Peptide quantitation of proteins expressed by C and S MAP strains under iron-replete conditions: Reporter ion regions (114 - 117 m/z) of peptide tandem mass spectrum from iTRAQ labeled peptides from the (A) 35-kDa major membrane protein (MAP2121c) and (B) BfrA, and the intergenic regions of MAP1508-1509 and MAP2566-2567c. Quantitation of peptides and inferred proteins are made from relative peak areas of reporter ions. Several unique peptides (>95% confidence) were mapped to each protein. However, only one representative peptide is shown for each protein. Peptides obtained from cattle MAP cultures grown in iron-replete and iron-limiting medium were labeled with 114 and 115 reporter ions, respectively. Peptides obtained from sheep MAP cultures grown in iron-replete and iron-limiting medium were labeled with 116 and 117 reporter ions, respectively. The peptide sequences and shown in the parenthesis and the red dashed line illustrates the reporter ion relative peak intensities. MAP2121c alone was upregulated in the sheep MAP strain under iron-replete conditions.

Figure 4

Proteins expressed by type II MAP under iron-replete conditions: Proteins upregulated in cattle MAP strain whereas downregulated in sheep strain in the presence of iron.
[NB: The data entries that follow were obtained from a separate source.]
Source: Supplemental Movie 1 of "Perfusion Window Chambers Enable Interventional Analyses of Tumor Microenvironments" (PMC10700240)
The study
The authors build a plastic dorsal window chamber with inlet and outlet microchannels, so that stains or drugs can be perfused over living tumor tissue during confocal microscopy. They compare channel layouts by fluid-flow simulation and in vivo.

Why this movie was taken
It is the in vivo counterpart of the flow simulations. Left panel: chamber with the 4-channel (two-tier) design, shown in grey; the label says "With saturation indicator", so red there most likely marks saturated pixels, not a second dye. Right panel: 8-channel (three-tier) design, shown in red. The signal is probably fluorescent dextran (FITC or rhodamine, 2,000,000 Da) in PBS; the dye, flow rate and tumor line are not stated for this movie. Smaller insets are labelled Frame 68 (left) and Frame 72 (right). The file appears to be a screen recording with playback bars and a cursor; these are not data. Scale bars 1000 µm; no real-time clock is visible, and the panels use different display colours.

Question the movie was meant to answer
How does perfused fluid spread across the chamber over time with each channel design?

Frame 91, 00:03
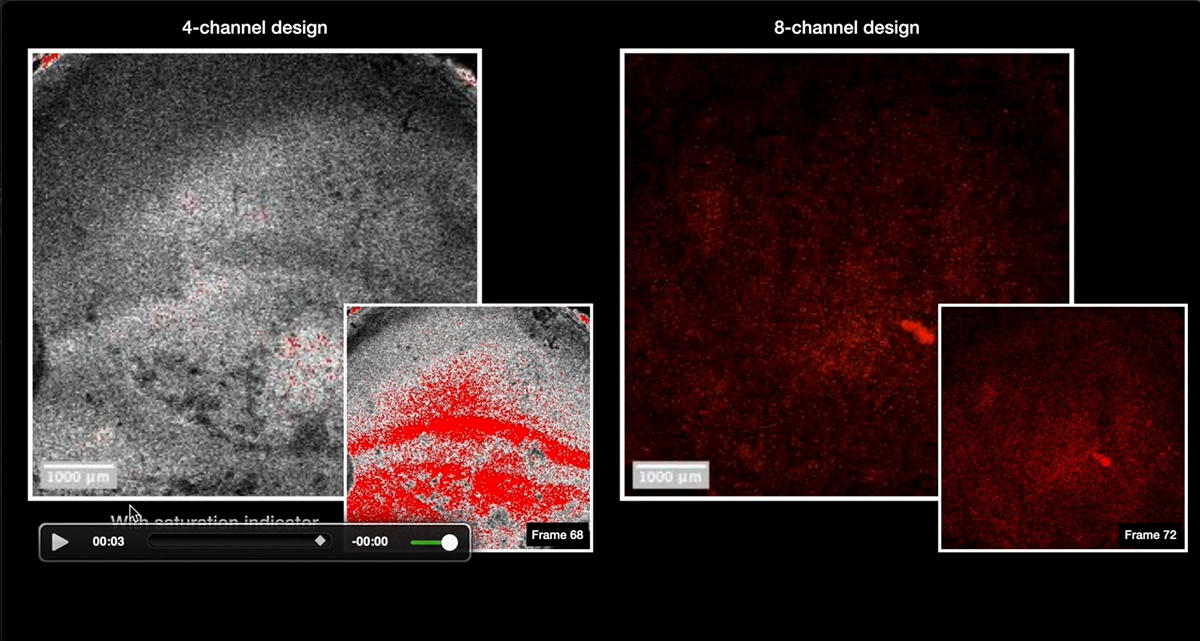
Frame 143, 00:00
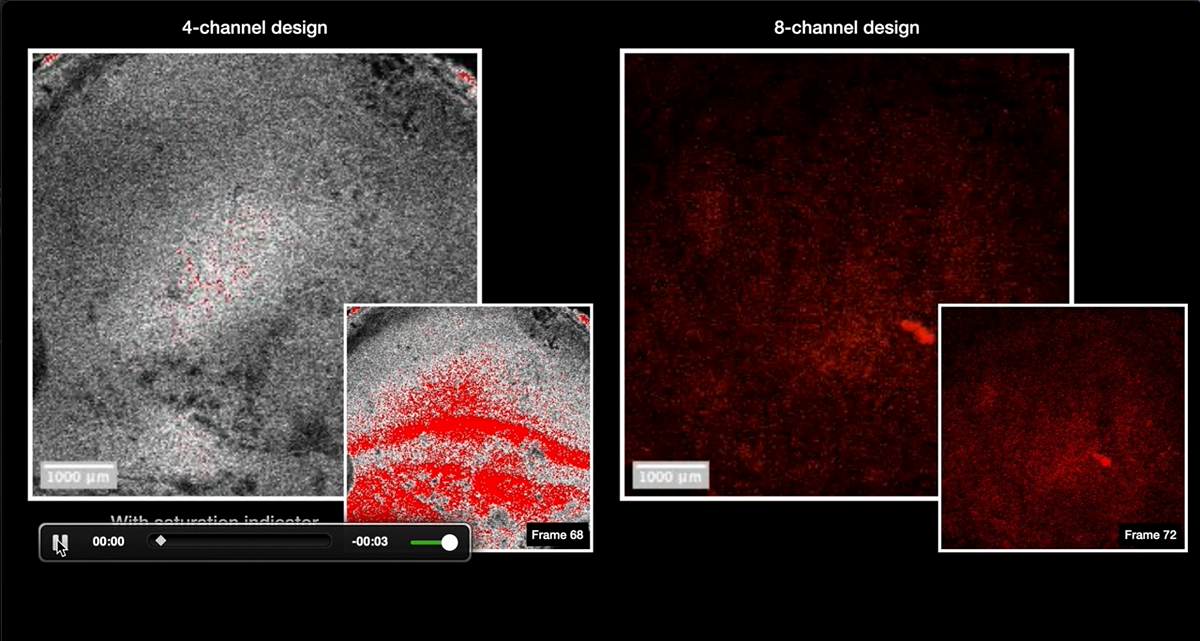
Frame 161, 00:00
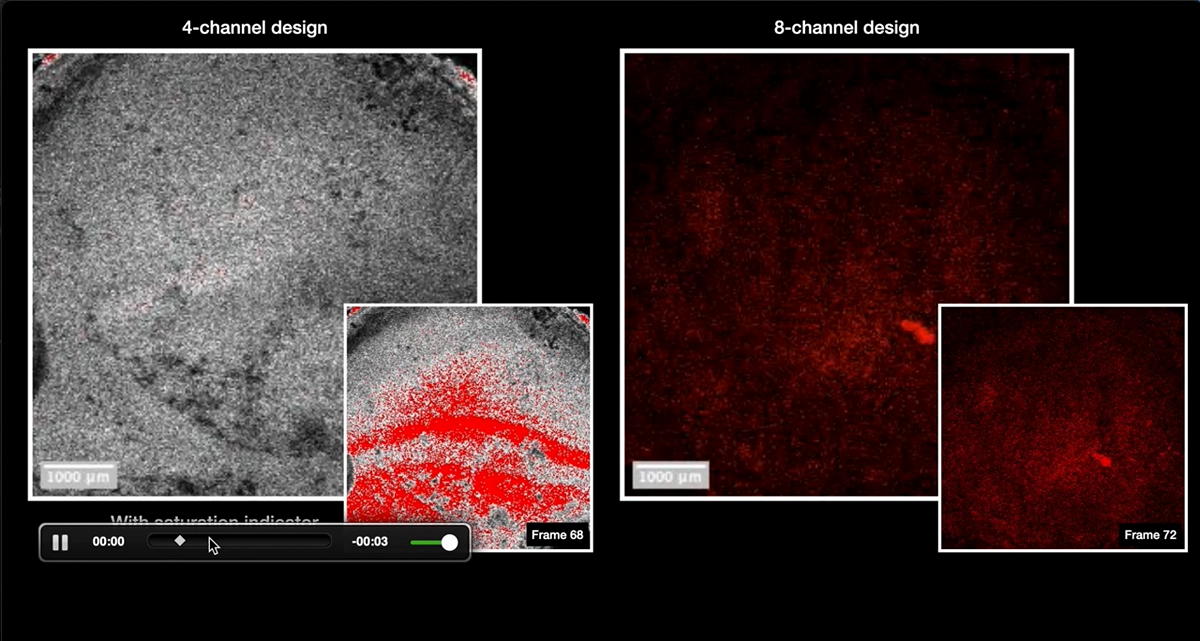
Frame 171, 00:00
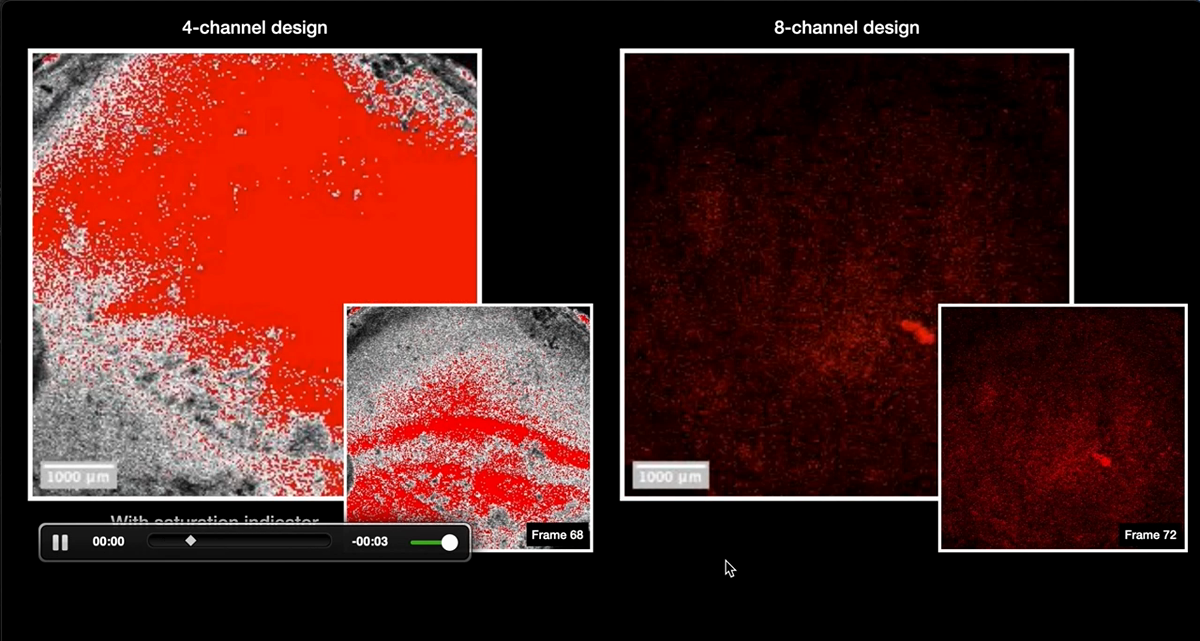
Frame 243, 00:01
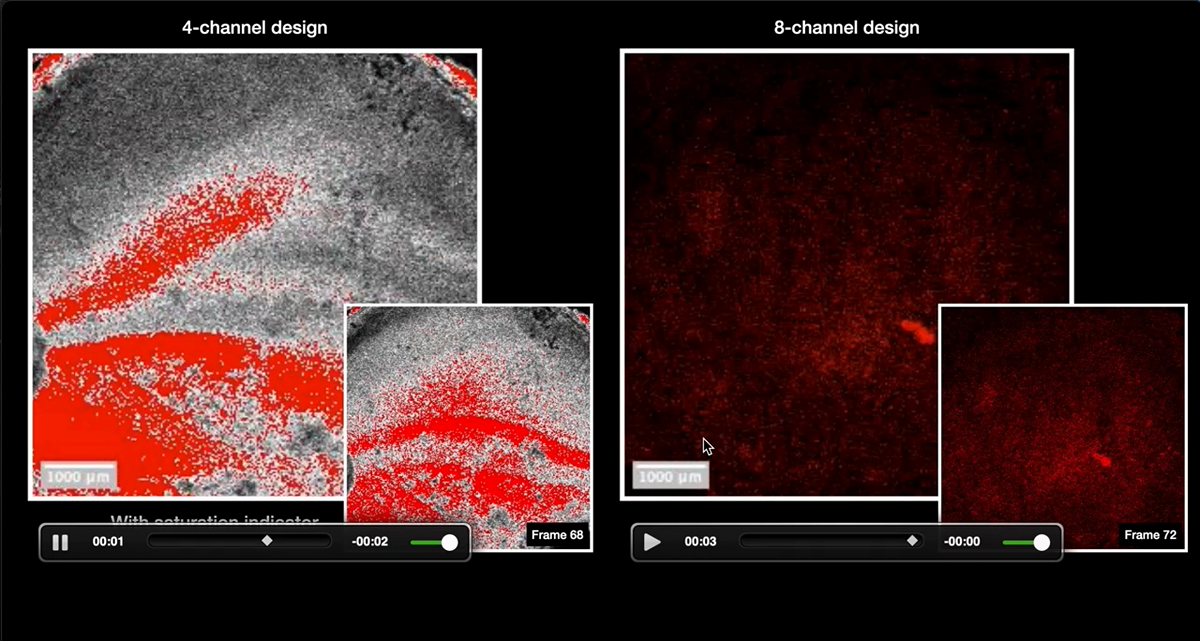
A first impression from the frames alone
Tracer enters as a broad tongue but is cleared by narrow fingers. Seen: filling advances as one wide saturated tongue, whereas clearing begins as several narrow unsaturated fingers from the same side and leaves a tapering dyed band. Established: a less viscous fluid displacing a more viscous one in a thin gap can finger, while the reverse displacement is stable. Inference: if the very large dextran made the bolus more viscous than the clear perfusate, filling would be smoother than washout, and a simulation using one viscosity would miss it. Unequal arrival from separate channels is a strong alternative, and clipping can exaggerate the asymmetry.

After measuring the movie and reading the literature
Dye rinses out in lanes, probably inlet streams
In one recording of the 4-channel chamber the dye arrives mostly as one tongue and rinses out along several lanes; the dye is probably too dilute for a thickness difference to cause this, so uneven inlet streams are more likely, though nobody has tested why filling and rinsing differ.

The cause is untested: there is one 4-channel recording, with one fill and one rinse, saturated for much of its length, and no measurement of viscosity. The paper's other two movies cannot show the effect.

What is seen is a moderate difference. Dye enters from the right mostly as one wedge and covers the view within frames 167-175. Rinsing opens several clear lanes from the same side and leaves an oblique dyed band. Counting columns with two or more separate converted stretches, fill frames give 5, 12 and 1 of 20, and rinse frames 4, 10, 10, 17 and 16 of 20. Matching for converted area keeps the difference in most comparisons, though ranges overlap. The fill is therefore not a single smooth tongue.

The proposed cause is that very large dextran thickens the bolus. The Methods give only 40 ug/mL, which by textbook intrinsic viscosity raises viscosity by about 0.2-0.3%; I found no paper here with the value. A published simulation of a stable front and fingered rear used a log viscosity ratio of 2. The 8-channel panel, if perfused with the same fluids, shows the opposite sign: fill 4-14 of 20 columns, rinse 0-9. On the other side, streak tips advance and divide the field more as they go, as fingers would. I leave this reading about 5%.

The likelier cause is uneven flow from few inlets. The authors simulated more channelling in the two-tier design and say that the movie agrees, and they plot only about 75% of channels open in cleaned 4-channel parts. Two lanes hold lateral position at x=360 in 8 of 8 frames, but lanes elsewhere wander or drop out, and spacing matches my rough channel pitch at x=360 but not at x=300.

Why the rinse is more divided is not explained. A passive simulation gives slower rinsing but not more lobes, and coarse sampling does not account for the area-matched difference. Rinse lanes do not retrace fill lanes and dye returns three times, which would fit a changed inlet split after the pump stop, but the 8-channel patterns do correlate.

What remains beyond the source paper is a small, unrepeated difference. Repeat runs without saturation, without a pump stop and with viscosity-matched rinse would decide it.

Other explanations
Each is untested by experiment. (1) Viscous fingering from dextran, about 5%. For: more lobes in wash than fill is the expected sign, the tips advance and run number grows downstream. Against: Methods give 40 ug/mL of 2 MDa dextran. With intrinsic viscosity about 50-80 mL/g (established knowledge; checks found no paper giving it) the excess viscosity is about 0.2-0.3%, log ratio near 0.003, against R=2 in a published simulation. The 8-channel panel has the opposite sign. Both points assume the protocol concentration applies to this clip, which is not labelled. (2) Clipping, threshold or sampling as the main cause of the asymmetry, about 15%. For: fill is caught in 4-5 source frames, and the two phases show opposite tails of a saturated signal. Against: streaks appear in unsaturated grey levels and at matched area. (3) Tissue relief steering flow, about 5%: lower spotted tissue fills and clears late, but fixed relief alone should act on both phases. (4) Temperature or density change at restart, about 5%: no data.

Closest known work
Nearest: PMC10700240 (source, opened): same movie, reports channelling by channel number. What is left as new is only the modest fill/wash difference in lane number, in one recording. PMC10036925 (opened): for a more viscous finite slice the rear interface fingers; same pattern as the first reader's idea, but simulated at R=2 against about 0.003 estimated here. PMC7722355 (opened): fast and slow lanes arise with equal viscosity in layered media; a simulation of porous layers, not a chamber. PMC3029276 (opened): inlet design for uniform perfusion; no fill/wash comparison in the passages read. PMC4129156 (not opened, abstract only): simulated branching inlets for uniform flow.

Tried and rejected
My earlier statements that the streaks do not advance and that the 8-channel panel has no lobes were too strong: tips advance, and that panel has lobes in both phases, more in the fill. Fill-to-wash lane match: best r 0.23, reached or beaten by 20% of shifts. Whole-field arrival correlation rho 0.53 falls to 0.23 (upper field) and 0.06 (upper right) after a quadratic position fit. Simulation reproduces slower washing but not the lobe asymmetry. Clear fluid ahead of the dye (161-165) enters as a broad dark wedge, but its contrast is too faint to be a control. One script failed on an index and was rerun.

Fold change for each target is calculated and represented as a ratio of iron-replete/iron-limitation. A negative fold change represents repression and a positive fold change indicates de-repression of that particular target gene in the presence of iron. MhuD = mycobacterial heme utilization, degrader; USP = universal stress protein; CHP = conserved hypothetical protein; MIHF = mycobacterial integration host factor; CsbD = general stress response protein

Figure 5

Iron dependent metabolic programming in cattle and sheep MAP: Under iron-replete conditions, there is upregulation of ribosomal proteins, bacterioferritin, mycobacterial heme, utilization and degrader proteins in cattle strain alone. Under iron limiting conditions, siderophore synthesis and transport genes are upregulated in both cattleI and sheep MAP strains. However, under iron limitation there is downregulation of aconitase, succinate dehydrogenases and superoxide dismutase in cattle MAP strain alone. This suggests an iron-sparing response exclusively in cattle but not sheep strain.